Chief Executive Officer Compensation

     The annual base salary of Mr. Smith, LNB Bancorp’s President and Chief Executive Officer, was increased by $12,200, effective January 1, 2003. The increase was based, in part, on Mr. Smith’s pivotal role in the Corporation’s 21st consecutive year of increased earnings in 2002. Mr. Smith discontinued service to LNB Bancorp in December 2003. LNB Bancorp did not award any cash incentive compensation to Mr. Smith for 2003. Mr. Kidd replaced Mr. Smith as President and Chief Executive Officer in December 2003. Mr. Kidd’s base salary for 2003 was set at the same level as Mr. Smith’s, and prorated for Mr. Kidd’s period of service.

Deductibility under Internal Revenue Code Section 162(m)
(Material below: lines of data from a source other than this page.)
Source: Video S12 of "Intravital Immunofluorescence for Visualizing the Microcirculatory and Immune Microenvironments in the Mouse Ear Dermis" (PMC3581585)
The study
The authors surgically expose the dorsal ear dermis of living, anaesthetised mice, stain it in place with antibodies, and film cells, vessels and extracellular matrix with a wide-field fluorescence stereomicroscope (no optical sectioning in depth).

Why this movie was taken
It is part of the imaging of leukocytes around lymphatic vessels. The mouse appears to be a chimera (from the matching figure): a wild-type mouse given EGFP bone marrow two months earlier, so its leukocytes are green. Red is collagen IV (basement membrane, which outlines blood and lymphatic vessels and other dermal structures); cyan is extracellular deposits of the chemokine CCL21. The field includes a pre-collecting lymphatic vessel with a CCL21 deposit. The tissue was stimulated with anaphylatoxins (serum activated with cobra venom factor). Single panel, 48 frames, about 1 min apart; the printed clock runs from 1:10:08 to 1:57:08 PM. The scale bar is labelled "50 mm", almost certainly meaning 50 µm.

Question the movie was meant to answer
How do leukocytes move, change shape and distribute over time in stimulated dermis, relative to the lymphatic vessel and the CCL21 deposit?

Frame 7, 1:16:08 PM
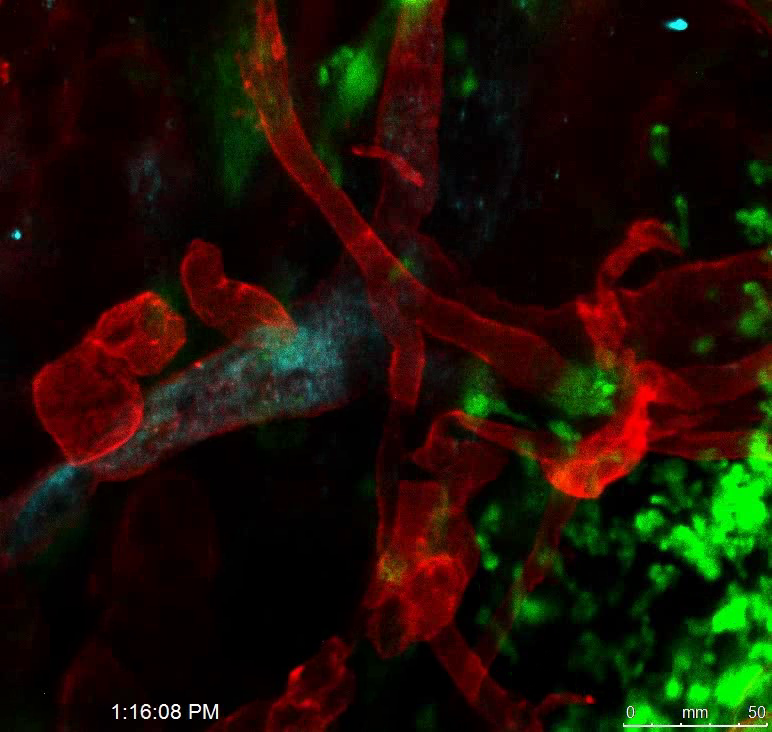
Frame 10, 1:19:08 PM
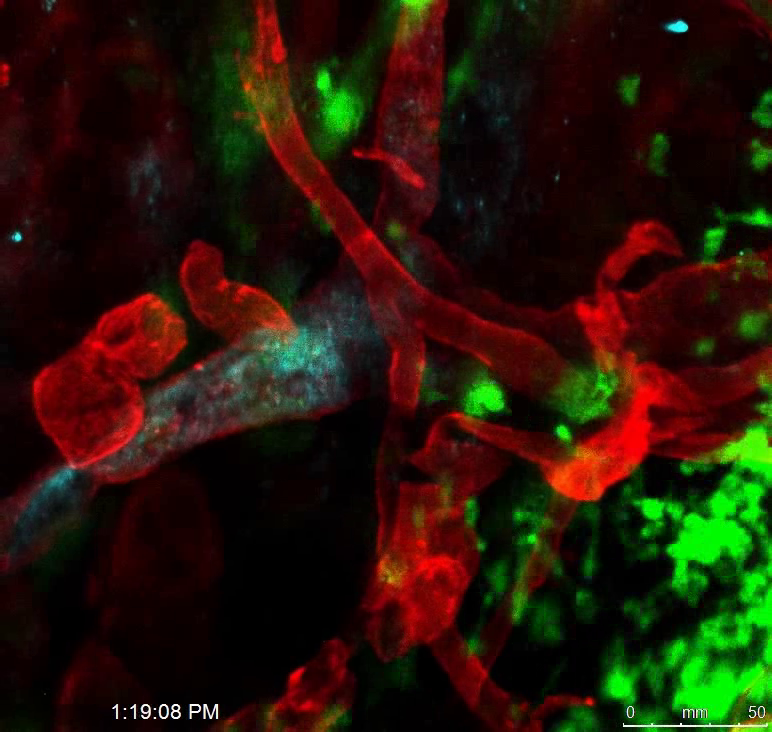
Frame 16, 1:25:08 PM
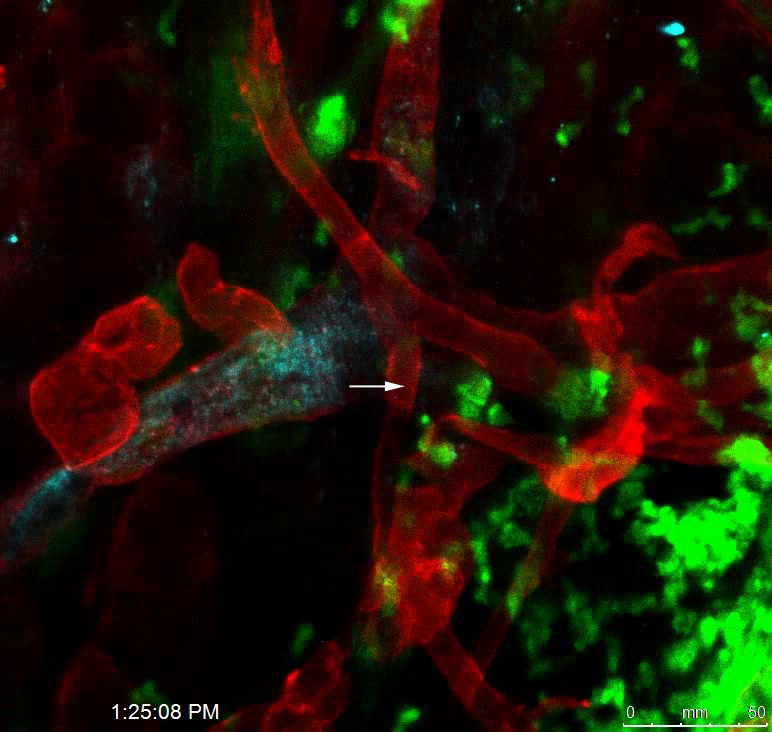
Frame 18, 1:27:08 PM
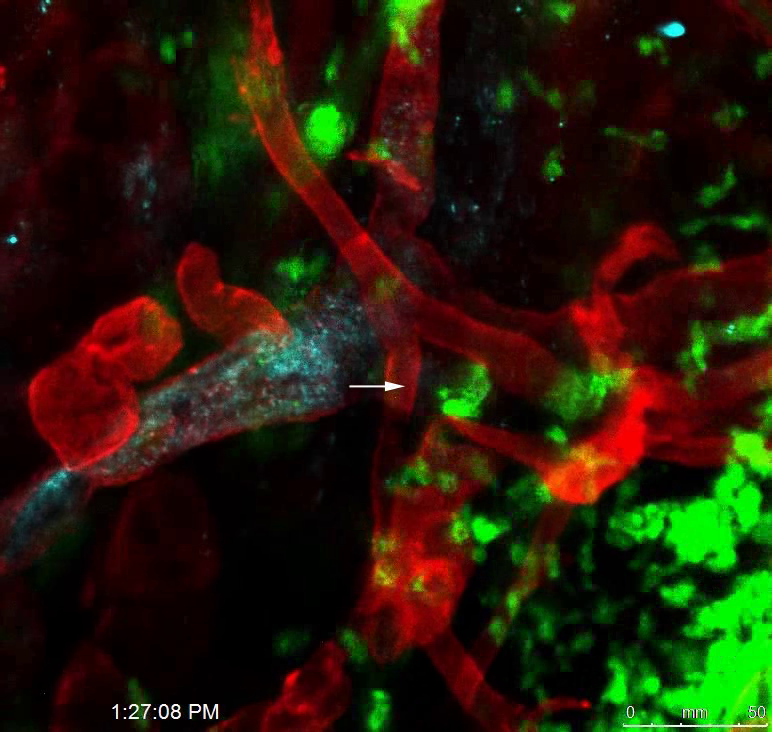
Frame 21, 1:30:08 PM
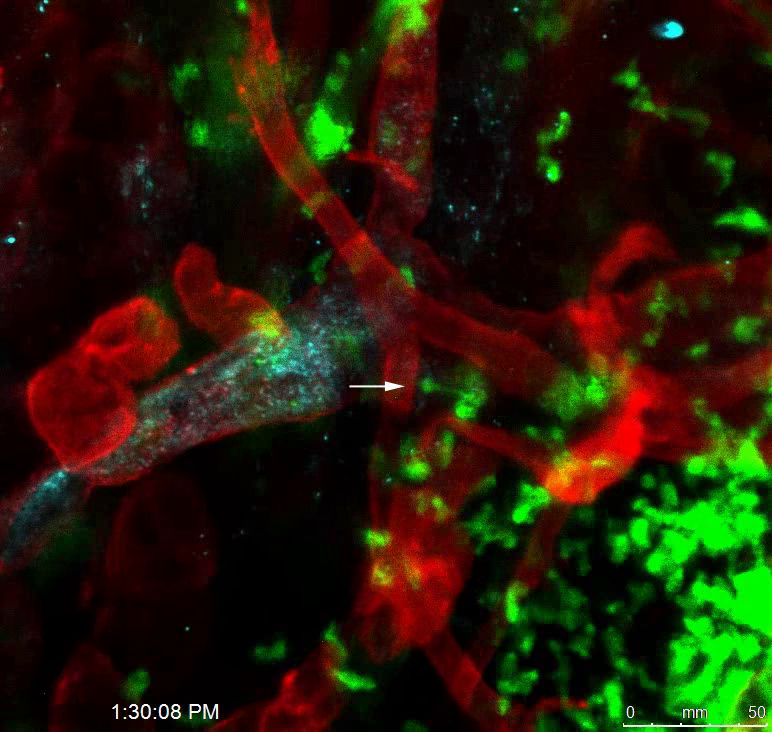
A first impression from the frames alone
The aggregate may pulse: repeated compact and loose phases, about 6-8 min apart. The frames show the same island compact at about 1:12-1:15, 1:19-1:20, 1:24-1:28, 1:36-1:38, 1:43-1:44 and 1:50-1:52, and looser at about 1:16, 1:22-1:23, 1:30-1:33, 1:40-1:42, 1:46-1:48 and 1:54-1:55. Most of these by-eye intervals are similar; one, from about 1:26 to 1:37, is longer and may hide a weak cycle near 1:33, when a compact knot re-formed. The notes treat this turnover as irregular. Established knowledge: swarming neutrophils relay LTB4, and chemoattractant receptors desensitise. Inference: release, gathering, desensitisation and dispersal could make the aggregate an excitable, quasi-periodic system. The timing is judged by eye from saturated images, and a slow cycle of focus or vessel tone could imitate it.

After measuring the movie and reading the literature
Immune-cell clump loosens and tightens, no proven rhythm
In one movie of inflamed mouse skin, one clump of immune cells really does tighten and loosen over minutes, but the suggested 6-8 minute pulse could not be told apart from irregular cell turnover in a 47-minute recording.

One island in one movie was tested; no mechanism can be. The dense EGFP island beside the collagen IV node changes texture: solid in some minutes, knots with dark gaps in others. Ten of the first reader's twelve phases score on the claimed side of a compactness index; 1:19-1:20 and 1:54-1:55 do not. The contrast is about one SD, larger than at any other circular shift of the labels, and weak in the neighbouring mass. Because the labels came from these frames, this confirms a real alternation, not a period.

The recording has a flaw: eleven frames are about 20-30% dimmer in fixed red and cyan structures, and some fall in loose calls. I first suspected that this made the loose phases. It did not: dropping all dim frames raised the contrast to 1.26-1.34 SD. Collagen sharpness, a focus control, is unrelated to the index and has no rhythm, and neither does gain.

The pulse is the weak part. Autocorrelation at 6-8 min is at most 0.16. The index peaks at 5.9 min with p 0.095 raw and 0.20 corrected. Perimeter over area is the best case for the reader: near 6 min, nominal p down to 0.003, 37% of raw variance. But the raw signal lies in the second half of the movie, and over 20 measures the familywise p is 0.19 raw and 0.30 corrected. Smoothed random series give by-eye intervals of similar spacing and regularity. Sensitivity is limited: one positive control failed and another was passed only for strong pulsing. A faint rhythm near 6 min stays possible, about one in ten. Dense clusters in S7 and S8 showed none (0 of 2), at coarse sampling.

Crowd turnover is the simplest explanation, by inference. The authors report about 25 µm/min after stimulation, so cells enter, leave and overlap within minutes. Exit from transient neutrophil clusters is already described. The proposed step from desensitisation to dispersal is doubtful: GRK2 desensitisation is reported to arrest swarming cells and stabilise clusters, although Cxcr1 desensitisation in zebrafish does limit clustering. The cells here are EGFP leukocytes, not shown to be neutrophils, and LTB4 was not tested.

The passages searched and Figures 5, 6, 8 and S3 do not report pulsing. Figure 6d largely crops the island out and Figure 6e is too sparse. Verdict: real irregular remodelling in one island; oscillation not demonstrated.

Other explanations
A) True quasi-periodic swarm, about 10%. For: border measure and composite both peak near 6 min; the reader's suspected weak cycle at 1:33 would make the calls nearly even. Against: familywise p 0.19-0.30, composite p 0.095-0.20, first half of the movie negative, area and core show no such peak.
B) Brightness artefact as the main cause, about 2%. For: 11 dim frames, some in loose calls at 1:16, 1:33, 1:46-1:47 and 1:55. Against: contrast grows to 1.26-1.34 SD when they are dropped; gain has no 5-9 min rhythm (p 0.86).
C) Focus or vessel tone, about 3%. Against: collagen IV sharpness is uncorrelated with the composite (r -0.17 to 0.00) and has no rhythm (p 0.81-0.94). Red-channel shape measures in the node were also negative. Depth motion of the cells themselves is untested.
D) Exchange with the lower mass or beyond the image edge as the main cause, about 5%. For: the island touches the border and often meets the lower mass. Against: lower-mass composite and core are not anticorrelated beyond r -0.08 and -0.11. The edge cannot be tested.

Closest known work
Nearest: PMC9038224 (opened, passages): review stating that neutrophils leaving clusters and re-routing to others is often observed in transient swarming in infected mouse tissue. Same: clusters turn over. Differs: no fixed period in the passages read. What would be new is only a regular period, which is not shown here. It and PMC8648768 (opened) describe GRK2 desensitisation as arresting cells and stabilising clusters, against the proposed desensitise-then-disperse step.
PMC6856356 (opened, opening passages): zebrafish wounds; Cxcr1 desensitisation limits clustering, Cxcr2 supports dispersal, described as self-resolving, not cyclic. This partly supports a desensitisation role.
PMC7372224 (opened, passages): LTB4/connexin calcium signals in zebrafish swarms; contrasts pulsatile slime-mould aggregation with a seeding cluster as attractant source.
PMC10865387 (abstract in search only): Dictyostelium cAMP waves at about 6 min intervals.

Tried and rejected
Spectral and autocorrelation tests against AR(1); Lomb-Scargle without dim frames: one of 15 measures below 0.05 in a check. Block-shuffle familywise test over five regions. Positive controls: real frames respliced into a strict 7-frame cycle were detected in only 0-20% of runs, so single measures separate the frame classes weakly and this control failed. Gap filling in 4 of every 7 frames gave familywise p at or below about 0.05 in 0 of 4 runs at 5 px, 2 of 4 at 9 px and 3 of 4 at 13 px (0.053 counted as a hit in none). The null is therefore informative only for strong pulsing. My first idea, that the dim frames largely explain the loose phases, was rejected by a check. No cell tracking: the island is saturated.

     We believe it is in shareholders’ best interest to retain as much flexibility as possible in the design and administration of executive compensation plans. LNB Bancorp and its subsidiaries recognize, however, that Section 162(m) of the Internal Revenue Code disallows a tax deduction for non-exempted compensation in excess of $1,000,000 paid for any fiscal year to a corporation’s chief executive officer and four other most highly compensated executive officers. However, the statute exempts qualifying performance-based compensation from the deduction limit if certain requirements are met. The Executive Compensation Committee currently intends to structure performance-based compensation to executive officers who may be subject to Section 162(m) in a manner that satisfies those requirements. The Board and the Executive Compensation Committee could award non-deductible compensation in other circumstances, as they deem appropriate. Moreover, because of ambiguities in the application and interpretation of Section 162(m) and the regulations issued, we can give you no assurance that compensation intended to satisfy the requirements for deductibility under Section 162(m) actually will be deductible.

Compensation Committee
Jeffrey F. Riddell,Chairman
Lee C. Howley,Vice Chairman
Terry D. Goode
David M. Koethe
Eugene M. Sofranko

Compensation Committee Interlocks and Insider Participation

     In 2003, the Compensation Committee members were Jeffrey F. Riddell, Lee C. Howley, Terry D. Goode, James F. Kidd, David M. Koethe, and Eugene M. Sofranko. Mr. Kidd served as President and Chief Executive Officer of LNB Bancorp and Lorain National Bank until his retirement from these positions in 1999. Upon being appointed to these positions again in December 2003 by the Board of directors, Mr. Kidd resigned from the Compensation Committee.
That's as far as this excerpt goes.